Q: There's been a lot of talk about three current megatrends in energy: decentralization, digitalization, and decarbonization. Can you address briefly what each of these entails, and what's driving this movement?
A: These three megatrends are deeply connected. First, broadly, people appreciate that decarbonization is critical if we are to address climate change in a meaningful way, and electricity is the sector that can be decarbonized most rapidly. Today, ever-improving economics are driving a secular expansion in the use of clean energy technologies, particularly wind and solar for power generation. Solar is especially important, because as a technology, it's unique. It can be effectively deployed at any scale, which adds flexibility to how power systems can be designed. It also provides end users with a new option for meeting their individual energy needs. People can choose solar on an individual, house-to-house basis.
In this way, decarbonization is connected to decentralization. It's not just individual households driving decentralization, either—in fact, commercial and industry users are now in the vanguard of distributed energy adoption. The ambition is to realize a future energy system that is cleaner, more decentralized, and has lower operating costs and higher resiliency.
This is where digitalization comes in.
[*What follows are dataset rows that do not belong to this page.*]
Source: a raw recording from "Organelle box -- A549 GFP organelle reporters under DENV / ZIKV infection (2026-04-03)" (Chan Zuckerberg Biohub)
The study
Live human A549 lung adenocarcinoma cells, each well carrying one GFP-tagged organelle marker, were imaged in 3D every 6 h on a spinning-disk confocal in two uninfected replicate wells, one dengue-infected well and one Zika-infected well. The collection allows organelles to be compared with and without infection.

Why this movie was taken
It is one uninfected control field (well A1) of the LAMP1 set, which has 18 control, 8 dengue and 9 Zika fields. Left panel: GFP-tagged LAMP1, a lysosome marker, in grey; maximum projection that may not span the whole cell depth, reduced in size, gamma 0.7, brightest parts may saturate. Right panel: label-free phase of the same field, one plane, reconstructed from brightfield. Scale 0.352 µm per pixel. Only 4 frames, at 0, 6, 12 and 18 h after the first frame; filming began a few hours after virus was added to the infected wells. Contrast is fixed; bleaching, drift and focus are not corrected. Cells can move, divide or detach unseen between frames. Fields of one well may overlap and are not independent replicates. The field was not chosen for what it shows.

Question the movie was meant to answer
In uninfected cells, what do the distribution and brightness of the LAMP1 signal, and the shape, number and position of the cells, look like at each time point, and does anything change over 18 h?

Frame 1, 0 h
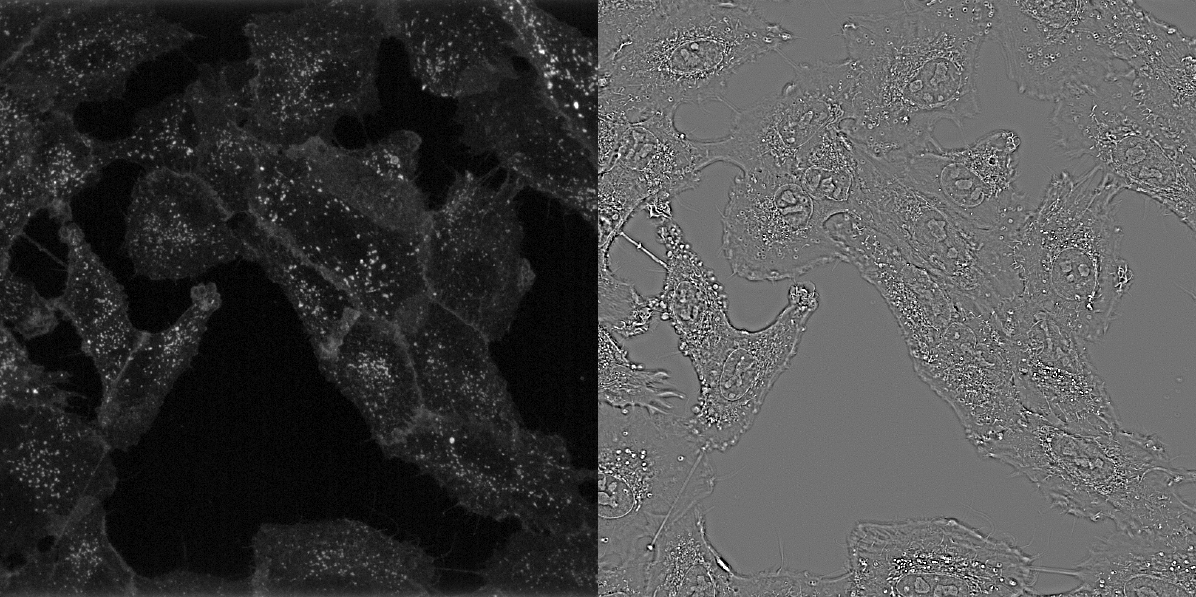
These A549 cells, from a lung epithelial tumour line, carry GFP on LAMP1, a heavily glycosylated protein of the late endosome and lysosome membrane. From other work, new LAMP1 leaves the Golgi and reaches lysosomes directly or by way of the plasma membrane, from which it is endocytosed (PMC13193097). Lysosomes digest endocytosed and autophagic cargo, and motors move them along microtubules between the cell centre and the edge. Dengue and Zika viruses enter through acidifying endosomes and alter autophagy (PMC3206597, PMC6321027), so this uninfected field shows what the compartment does over 18 h without virus.

At 0 h the cells look healthy and subconfluent, well spread around a large open space, with intact nuclei and nucleoli in phase and no clear rounded mitotic cell; almost 30% of the field is bare. Each cell holds many separate LAMP1 puncta, somewhat denser in the central cytoplasm than in the thin margins. Most cells lack a tight perinuclear cluster, but a cell on the right flank of the opening already packs its puncta beside the nucleus. Fainter LAMP1 outlines cell edges and contacts, probably a surface pool, made brighter where membranes overlap or fold in projection. Brightness differs between cells, which could reflect expression or cell thickness. Two elongated cells beside the gap end in lobed, bleb-like knobs, and thin fibres link some neighbours; these suggest retracting or motile ends, but one frame cannot show direction.

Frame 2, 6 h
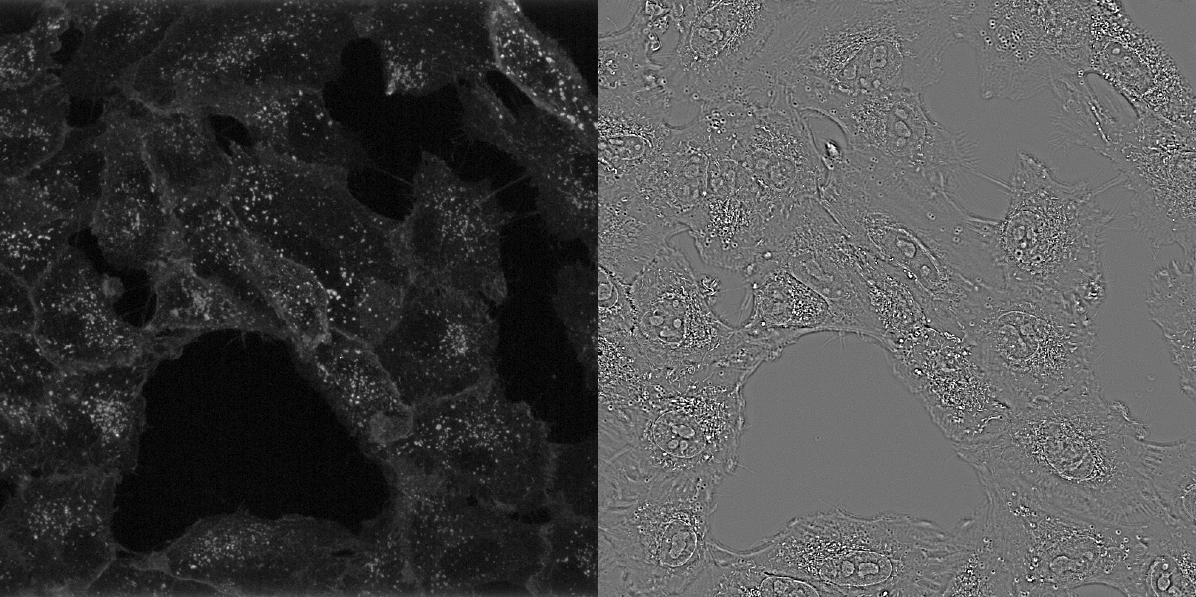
The epithelial cells rearranged by spreading and migrating, while their lysosomes stayed dispersed. Cells on the left now fill most of the space around the two elongated cells, and a bridge of cells closes the top of the central opening, which shrinks from about 7,000 to 4,500 µm². The free edge there is smooth and concave, probably under actomyosin tension between its attachments. On the right, cells narrow the lower gap, while the gap above it widens from about 1,000 to 1,600 µm² as its bordering cells shift. The sheet therefore closes overall, with bare area falling from almost 30% to about 19%, but not evenly. The lobed knob no longer projects into the central opening, yet a similar LAMP1-outlined knob sits on the rim of the small gap beside the bridge. Such lobed ends therefore recur or persist at free edges, and whether this is the same cell cannot be traced across 6 h.

LAMP1 puncta remain discrete, and some cells, including one in the bridge, gather them densely beside the nucleus, as at least one cell already did at 0 h. This could reflect microtubule transport toward the cell centre or cell shape. Faint LAMP1 still marks contacts. Overall brightness is similar, with cell-to-cell differences persisting. No clear mitotic cell is visible, so left-side crowding may be immigration or unseen division.

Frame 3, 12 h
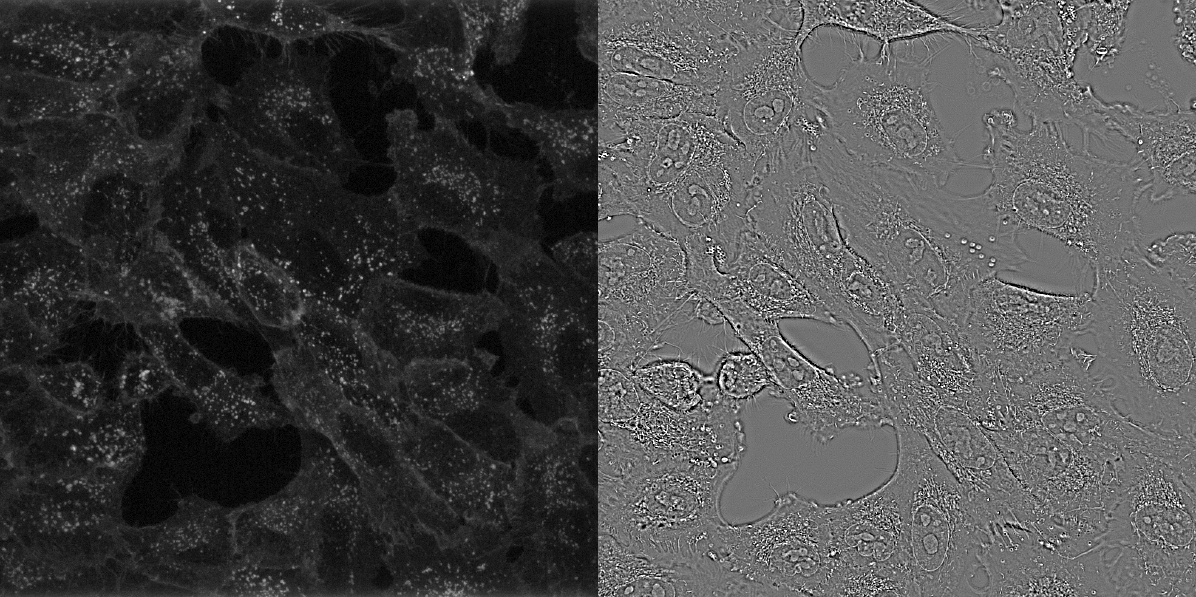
The cells keep closing the gaps by spreading and migrating, and one pair has probably just divided. A cell now extends down from the former bridge into the central opening, splitting it into an upper hole of about 340 µm² and a larger lower one of about 1,500 µm². Cells also fill nearly all of the lower right-hand gap, while gaps persist near the top and new ones open there and between cells on the right that were in contact at 6 h. Bare area halves to about 10%, yet the sheet is still remodelling.

Beside the opening, two small, compact cells are joined by a narrow neck, as expected of daughters in late cytokinesis. Fine LAMP1-marked fibres nearby could be retraction fibres left by mitotic rounding. The division itself fell between frames, so two touching, rounded cells remain possible. Their LAMP1 puncta are clumped, probably because the cells have not respread; in other work both daughters can inherit lysosomes, though human neural stem cells share them unequally (PMC8836802).

Elsewhere puncta stay discrete and scattered. The brightest are about a quarter dimmer than at 0 h, while the diffuse LAMP1 between them is not. Other uninfected fields dim similarly, so this is not peculiar to these cells; bleaching, focus or a real fall in LAMP1 per lysosome could each contribute.

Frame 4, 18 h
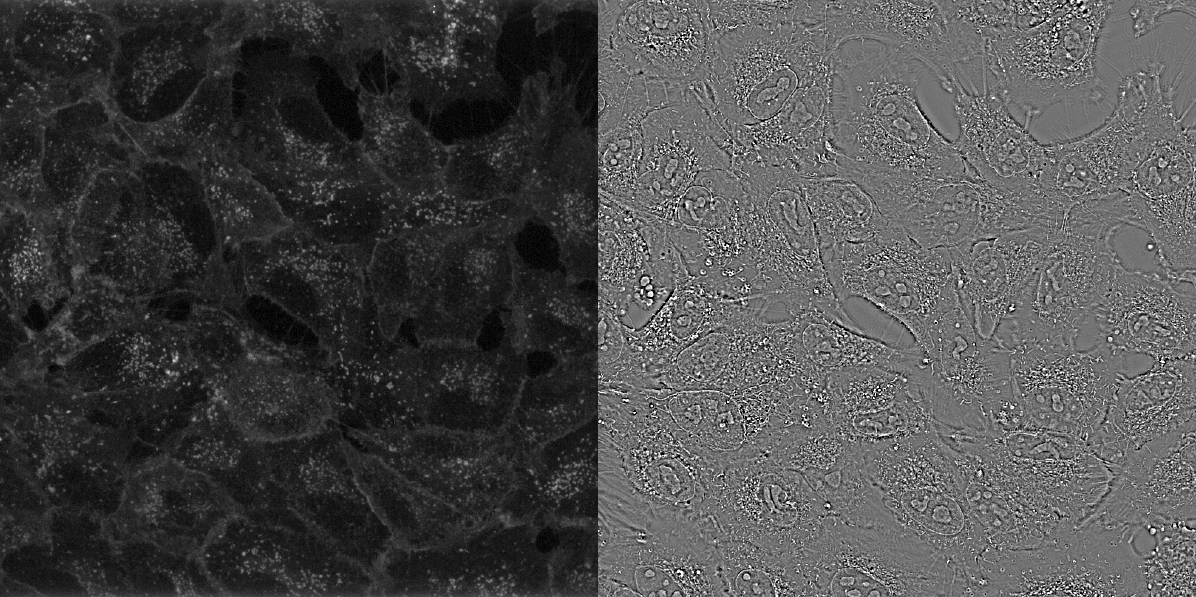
The uninfected cells have nearly closed the sheet: neighbours spread across the large lower opening within this interval, leaving a narrow slit of the upper hole and a few gaps, mainly at the upper right, about 3% of the field in all. More nuclei are packed into the field, roughly 37 against 31 at 12 h, so immigration and division probably both contributed. The compact pair is no longer recognisable and spread cells occupy its place. This fits daughters flattening after cytokinesis, though their identities cannot be traced.

The lysosomes did not visibly redistribute as the cells crowded. Some cells gather LAMP1 puncta beside the nucleus and leave broad margins sparse, but cells like this were present in earlier frames. Relative to the cell area available, puncta are no closer to nuclei than before. The puncta are dimmer again, the brightest now nearly 40% below 0 h, but not smaller or fewer per cell area, and the diffuse LAMP1 has not fallen with them; bleaching or focus could contribute. Faint LAMP1 still traces cell borders. At the rim of a small gap near the left edge, a cluster of phase-bright spheres about 3 µm across lies among faint LAMP1 rings. The cluster resembles the lobed knobs at earlier free edges, so it is probably surface blebs at a cell end, although swollen late endosomes or macropinosomes remain possible. Nuclei remain intact, so neither perinuclear lysosomes nor such spheres need virus.

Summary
LAMP1 lies in the membranes of late endosomes and lysosomes, which motors move along microtubules while they digest endocytosed and autophagic cargo. In these uninfected A549 cells the lysosomes remained discrete puncta throughout, while the epithelial layer closed around them, bare area falling from about 29% to 19%, 10% and 3%. At 0 h spread cells surrounded a large opening, with puncta scattered and only mildly denser near nuclei. By 6 h cells had bridged the top of the opening and narrowed the lower right-hand gap, although the upper right-hand gap widened. By 12 h a cell divided the opening into a small upper and a larger lower hole, most of the lower right-hand space was occupied, and a compact pair joined by a narrow neck was probably finishing division. By 18 h cells covered the lower hole, leaving a slit and a few small gaps, mostly at the upper right. Migration, spreading and probably division all contributed. As the cells crowded, their puncta dimmed but did not shift measurably toward the nucleus. Faint LAMP1 marked cell borders throughout, probably a surface pool.

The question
The movie answers partly. All four frames show discrete LAMP1 puncta, faint borders and marked cell-to-cell brightness differences. Some cells hold puncta beside the nucleus at every time point, and puncta-to-nucleus distance, allowing for cell area and using nuclei marked by eye, shows no trend. The brightest puncta are about 26% dimmer at 12 h and 38% at 18 h, while their size, number per cell area and the diffuse signal hardly change. Three other uninfected fields dim similarly, but bleaching or focus could explain that, so a change in LAMP1 amount is not established. Phase clearly shows cells filling the gaps and more nuclei, roughly 22 at 0 h and 37 at 18 h, with no widespread rounding or death. Six-hour gaps prevent tracing of individuals or separating division from immigration. One field cannot represent all controls or show a virus effect.

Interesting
1. LAMP1 puncta dim over 18 h while the diffuse, probably partly surface, LAMP1 does not, here and in three other control fields from two wells. Bleaching of a long-lived lysosomal pool, focus, or less LAMP1 per lysosome could cause this. I am sure of the pattern, unsure of the cause. Image parallel wells only at 0 and 18 h to remove bleaching, and measure LAMP1 by antibody. Any infected-cell dimming must be judged against this control trend.

2. Smooth, concave edges border the openings at 6 and 12 h, while fine LAMP1-marked fibres cross gaps in every frame. Tensioned actomyosin edges and retraction fibres may coexist with crawling during closure. The shapes are clear; the mechanism is a guess. Image actin and myosin every few minutes, with and without myosin inhibition.

3. Lobed, LAMP1-outlined knobs sit at free cell ends at 0 and 6 h, and a cluster of phase-bright spheres with faint LAMP1 rings lies at a gap rim at 18 h. These are probably blebs at retracting or motile ends, though the spheres could be swollen endosomes or macropinosomes. Confidence in the identity is low. Test with a membrane dye, dextran uptake, an acidity dye and z-stacks every minute, and count them in control and infected wells.

Having these new assets connected to the system is one thing, but you need to be able to control and coordinate them in real time if their efficiency and resiliency potential is to be fully realized.
Q: How do you see electricity customers' behavior changing, and what does this mean for utilities?
A: Historically, consumers had very little choice in how they got their electricity. Then, starting in the '90s, the restructuring of the energy industry and the introduction of retail choice meant that consumers gained the ability to choose from whom they bought their electricity. However, the modes of generation were still traditional ones. Today's improved technology means people have much more choice now in terms of not just who supplies their power, but also how it is generated. There's a subset of the public that actively seeks that greater choice. They're interested in the environmental impact of their energy decisions. Cost-effectiveness and added resiliency are also important drivers behind this desire for greater diversity in energy services.
For the first time we now have avenues for offering electricity customers more choice. Utilities are responding to the fact that consumers want more bespoke solutions. The adoption of smart energy devices like Nest, for example, are indicative of this larger movement towards greater transparency and customer empowerment.
Q: What kind of infrastructure challenges are utilities facing now, and what kinds of emerging technologies are needed to help overcome them?
A: The age of a utility's infrastructure and the rate of demand growth across the region it covers are normal stresses that are going to affect any system over the years. More salient at this moment in time is the need to put in place the digital infrastructure that will support the effective integration of today's new generation and storage technologies onto the grid. In addition to offering a pathway to greater resiliency and environmental benefits, a more digitized system has the potential to unlock new commercial value and improve overall welfare if it is used to communicate more accurate price signals for services up and down the electricity value chain that are more highly resolved spatially and temporally.
There's pressure on utilities to make these infrastructure improvements, but there's also a tension with regulators who must ensure that these investments are just and reasonable and for the broad benefit of ratepayers. The truth is, though, that we need this new digitized infrastructure if we wish to fully realize the technical and indeed economic benefits that the power sector's newly expanded technology toolbox can offer.